In regard to the issue surrounding the discrepancy between the payments actually made by Moore, and the premiums actually remitted by Comcast to defendant UNUM, the court determined that Comcast, in fact, incurred expenses in excess of the amount contributed by Moore to administer the medical plan and that these expenses were allowable under ERISA. Therefore, the court determined that the defendants were not engaged in any scheme objectionable under ERISA.
After the district court granted summary judgment for the defendants, Moore then filed a motion to vacate this order and to reinstate all four counts of the plaintiff's first amended complaint as to all of the defendants. After a thorough review of this motion and accompanying evidence, the court denied the motion by order filed May 29, 1991. The court noted that the plaintiff had labeled the motion as one "to vacate," but that the plaintiff had relied on Fed. R. Civ. P. 59(e) in the body of the motion. The court analyzed the motion, accordingly, as one brought under that rule.

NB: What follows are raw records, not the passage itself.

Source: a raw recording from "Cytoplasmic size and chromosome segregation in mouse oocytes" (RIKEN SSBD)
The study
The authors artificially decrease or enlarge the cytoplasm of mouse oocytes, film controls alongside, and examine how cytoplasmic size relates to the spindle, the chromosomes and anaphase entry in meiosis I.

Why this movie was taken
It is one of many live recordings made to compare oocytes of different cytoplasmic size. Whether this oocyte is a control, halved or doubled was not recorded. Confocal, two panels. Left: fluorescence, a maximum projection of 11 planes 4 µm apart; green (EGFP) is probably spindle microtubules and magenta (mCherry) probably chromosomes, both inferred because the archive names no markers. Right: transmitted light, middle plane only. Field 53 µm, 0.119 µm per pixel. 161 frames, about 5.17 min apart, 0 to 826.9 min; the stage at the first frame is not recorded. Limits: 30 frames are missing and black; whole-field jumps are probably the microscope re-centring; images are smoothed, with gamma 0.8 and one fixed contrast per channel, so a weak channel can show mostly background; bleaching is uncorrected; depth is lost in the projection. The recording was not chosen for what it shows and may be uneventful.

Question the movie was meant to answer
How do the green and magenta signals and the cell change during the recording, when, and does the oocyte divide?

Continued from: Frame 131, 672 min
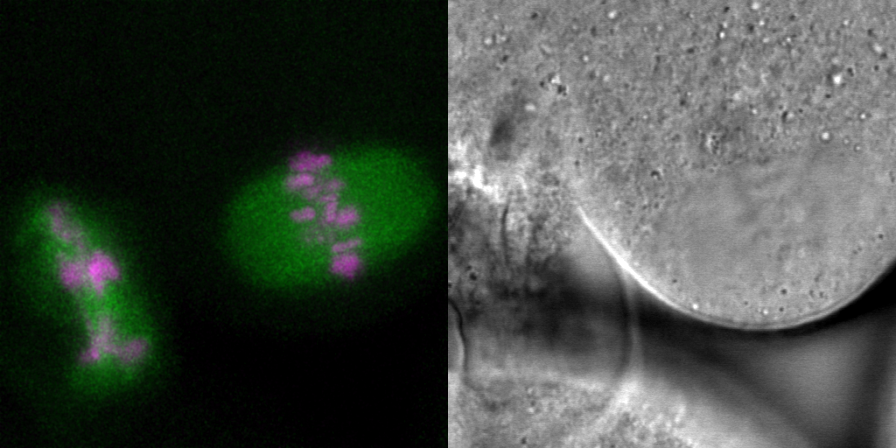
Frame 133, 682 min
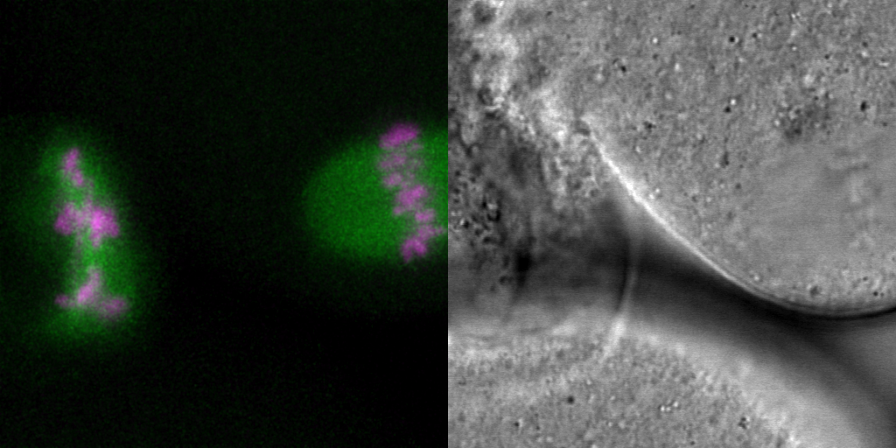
The oocyte holds metaphase II while its spindle and the polar body move farther apart. The dyads keep a single plate about 14 µm long and 5–6 µm thick, with no separating sets, and the visible spindle is still about 16 µm wide, although one end now lies outside the field. This stability fits the Emi2-mediated arrest known from other work, but ten minutes cannot establish arrest.

The chromosome sets go from about 29 to 38 µm apart. This is not anaphase sliding: they belong to different cells with no detectable microtubule link. The oocyte spindle keeps its roughly 4–5 µm gap from the cortex as its granule-free zone and the most convex cortex move with it, suggesting that actin still anchors it. The plate, the polar-body chromosomes and the line between them all turn by about 10°, so the pair has probably rolled, with tilt adding to the apparent separation. The flatter oocyte flank suggests some deformation too.

The polar-body clumps still span about 19 µm without a clear bipolar plate. The wider spacing fits completed abscission or a long tether.

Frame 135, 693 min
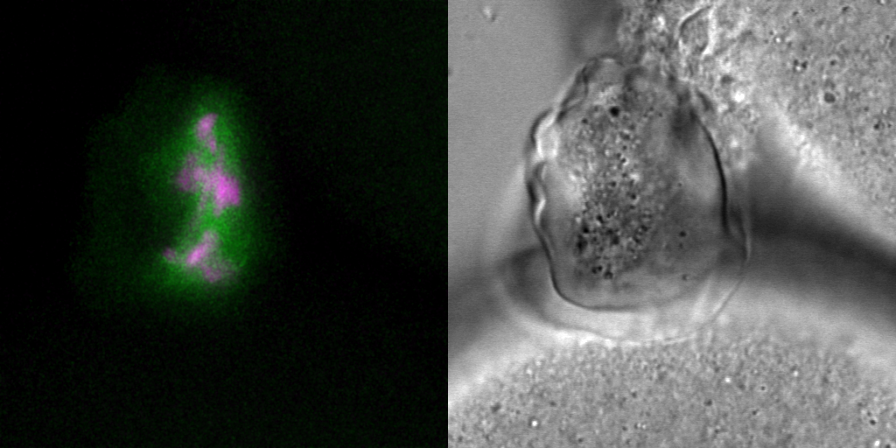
The oocyte's second-division state can no longer be followed, because the field re-centres on the polar body and leaves the oocyte's spindle outside it. When last seen at 687 min, that spindle was still beside its chromosome plate and roughly 4 µm farther from the polar-body chromosomes, so the rolling or deformation that separates the pair continued.

The polar body keeps its chromosomes condensed but unaligned. The same three clumps still span about 19–20 µm with almost unchanged shape, arguing against anaphase or continued congression; M-phase may persist there without a working bipolar spindle. Microtubule signal is strongest beside the clumps on the oocyte-facing side, largely where granules are sparse, while a weaker haze, probably unpolymerised tubulin, fills the cell.

Its cortex is now in focus, enclosing about 30 by 24 µm, wavy on the side away from the oocyte. A thin second outline lies about 4 µm outside, perhaps a clear bleb, membrane at another depth or zona. Abscission remains unproven.

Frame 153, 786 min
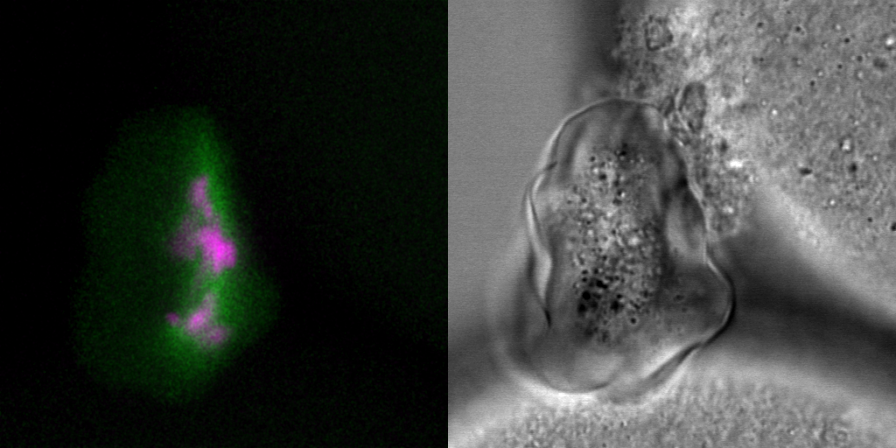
The polar body remains in an apparently stalled, M-phase-like state, while its cortex reshapes around it. Its three chromosome clumps keep their shape and 20 µm span, so about 90 minutes pass without congression, separation or visible decondensation. Early degeneration could also leave static clumps, but the cell shows no fragmentation.

The microtubule signal around the clumps weakens, leaving a brighter strip along the oocyte-facing flank, while the haze in the rest of the cell holds steady. Polymer is probably being lost or rearranged, because bleaching alone should have dimmed the haze as well.

The polar body lengthens by about 5 µm, its hazy body going from about 29 to 34 µm, while narrowing slightly and, after 708 min, hardly changing its projected area: a change of shape rather than growth. A lobe pushes into the gap between the large neighbouring cells by 708–724 min and persists, whereas ordinary blebs usually retract within minutes. Granules stay mostly in a central column, so probably clear cytoplasm fills the lobe, although rolling may expose more of it. The outer line I noted at 693 min is therefore probably the polar body's own membrane, not zona.

The oocyte spindle stays out of view, and abscission remains unproven.

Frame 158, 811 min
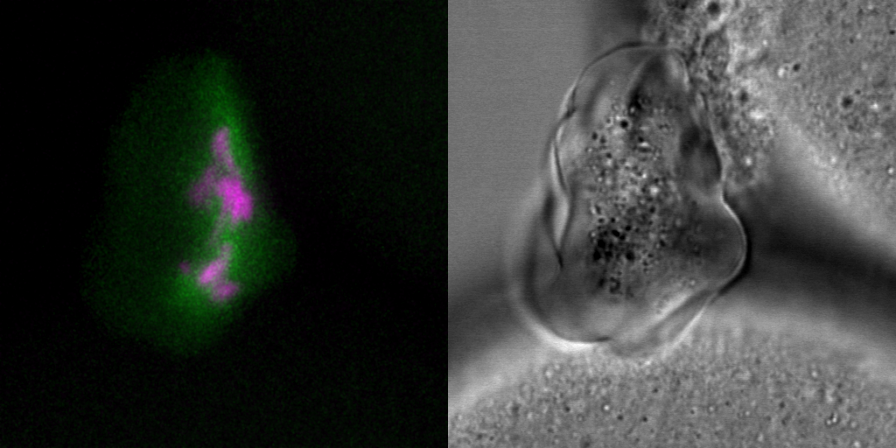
The polar body remains stalled: over another 25 minutes its condensed chromosomes neither align, separate nor visibly decondense. The three clumps keep their shapes and roughly 20 µm span, with a thin connection still visible between the upper and lower groups. The microtubule haze and brighter flank strip also persist, with no bipolar spindle, so the earlier weakening does not clearly continue.

The lobe between the neighbouring cells neither retracts nor visibly extends, but its tip rounds slightly and its indented base sits where the neighbouring cell's granular edge ends. Its persistence for over 85 minutes makes a transient bleb less likely; cytoplasmic pressure and confinement by neighbours probably hold this shape, though small focus changes may affect the contour. Granules keep shifting within the central column, and the cortex remains continuous without fragmentation, so no breakdown is evident, although early degeneration cannot be excluded. The oocyte spindle remains out of view, and abscission is unproven.

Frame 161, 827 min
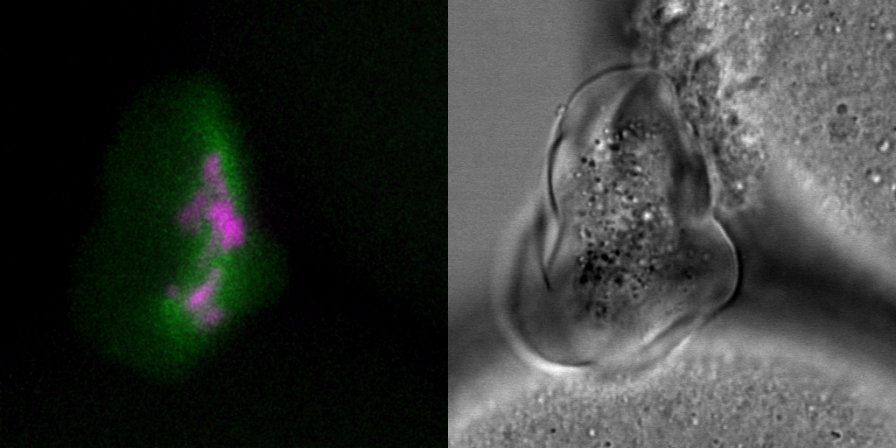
The polar body ends the recording stalled: its three chromosome clumps stay condensed, keep their 20 µm span and gain no bipolar spindle. The faint haze and the strip along the oocyte-facing flank also persist. The polar body and its neighbours shift together by about 3 µm, probably field drift rather than migration.

Its cortex still reshapes slowly. The crease opposite the lobe sharpens as the upper part narrows slightly, while a few granules appear inside the lobe, probably carried by cytoplasmic movement, though a focus change could expose both. The cell shows no fragmentation.

Overall, the oocyte does divide. It leaves prophase arrest at 83–93 min, starts anaphase I at 460–465 min, extrudes a large polar body, and rebuilds a spindle without an interphase, forming a metaphase II plate by about 651 min. It goes out of view after 687 min, so its sustained arrest, complete abscission and the influence of cytoplasmic size remain untested here.

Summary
The oocyte completes one highly asymmetric division, then prepares a second without an interphase. It begins with an intact germinal vesicle, which breaks down between 83 and 93 min, presumably as Cdk1 activity rises. Microtubules appear among the chromatin by about 103 min, and condensed bivalents become enmeshed in a mass that peaks near 39–40 µm long at about 210 min. They then encircle the spindle core, probably as the spindle tips end-on, and by 439 min probably form a plate seen nearly face-on. Anaphase I starts between 460 and 465 min, as expected when APC/C activates separase and homologues part. Two cortical bulges appear in turn; the spindle axis swings round during late anaphase, and the second bulge becomes the polar body. A furrow squeezes the midzone from about 496 min, leaving a roughly 4 µm microtubule bridge by 548 min that bends and lengthens as it thins. The polar body is about 30 µm across. The oocyte's chromosomes loosen by 579 min, new spindle microtubules surround them by 594 min, and a metaphase II plate forms by about 651 min. The polar body's chromosomes stay condensed without forming a bipolar plate to 827 min.

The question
The movie answers this partly, though the division itself is clear. The probable microtubule signal is almost absent at 0 min, fills an elongated spindle mass by 129–233 min, narrows to a bridge at 548 min and forms a new spindle by 594 min. The probable chromosome signal goes from a nucleolar rim to about 20 bivalents, then two sets, then a plate. The 460 and 465 min frames bracket anaphase; 496–548 min shows furrowing and polar-body formation. Abscission is never proven, and the oocyte's spindle is out of view after 687 min. Unknown oocyte size and condition leave the effect of cytoplasmic volume untested.

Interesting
1. The spindle may divide while lying nearly parallel to the cortex, then rotate: two bulges form, one shrinks, and the axis turns about 35° by 496 min as a one-sided cleft appears. This resembles the rotation described for mouse meiosis II (PMC8448345); in meiosis I most spindles enter anaphase perpendicular, but near, oblique ones furrow on one side (PMC6168559). Confidence is moderate to low, because the cell may roll. Three-dimensional imaging with cortical landmarks, F-actin and myosin labels, and local myosin inhibition could test it.

2. The polar body keeps condensed chromosomes for over four hours after the first division without a bipolar plate. In another oocyte of this dataset, the polar body instead elongated and parted its chromosomes into two groups within about three hours of anaphase I, so such a stall is not inevitable. This one may retain M-phase activity but lack adequate spindle organization, or be degenerating. The stall is clear from 693 min, its cause uncertain. Cdk1 and Emi2 reporters, pole markers and a viability dye could separate these.

3. The polar body is large, about 30 µm across against roughly 22 µm in the other oocyte, and its cortex folds repeatedly, later holding a lobe for about 100 minutes. Limited spindle migration or an oblique spindle could enlarge it, and neighbours that it touches with no visible zona between could shape it. The reshaping is clear, the causes speculative. Volume measurements across size groups and imaging isolated oocytes with myosin inhibition would test this.

On appeal, the plaintiff raises the sole issue of "whether or not the district court committed error in refusing to grant the plaintiff's FRCP [sic] 59(e) motion to vacate the district court's order of summary judgment...." Thus, the only proper issue for consideration, on appeal, is whether the district court abused its discretion in denying Moore's motion to vacate, as all other issues surrounding her claims have been abandoned. McMahon v. Libbey-Owens-Ford Co., 870 F.2d 1073, 1078 n. 1 (6th Cir. 1989) (per curiam); McMurphy v. City of Flushing, 802 F.2d 191, 198-99 (6th Cir. 1986).
The granting of a motion under Fed. R. Civ. P. 59(e) is within the sound discretion of the trial court. McMahon, 870 F.2d at 1079. As properly noted by the district court, the evidence submitted by Moore in support of her Rule 59 motion is not "newly discovered" and therefore, the district court did not abuse its discretion in denying the motion in this case. Huff v. Metropolitan Life Ins. Co., 675 F.2d 119, 122 (6th Cir. 1982). Moore's "new" legal theories presented in her motion to vacate, specifically that: (1) a fellow employee of Comcast was treated differently as a recipient of medical benefits; and (2) that the defendants made an "enforceable promise to plaintiff" that medical care benefits would be continued while she was on sick leave for her disability, are not proper grounds for granting a motion under Rule 59. Huff, 675 F.2d at 122 n. 6.
Accordingly, the district court's order denying the motion to vacate is hereby affirmed. Rule 9(b) (3), Rules of the Sixth Circuit.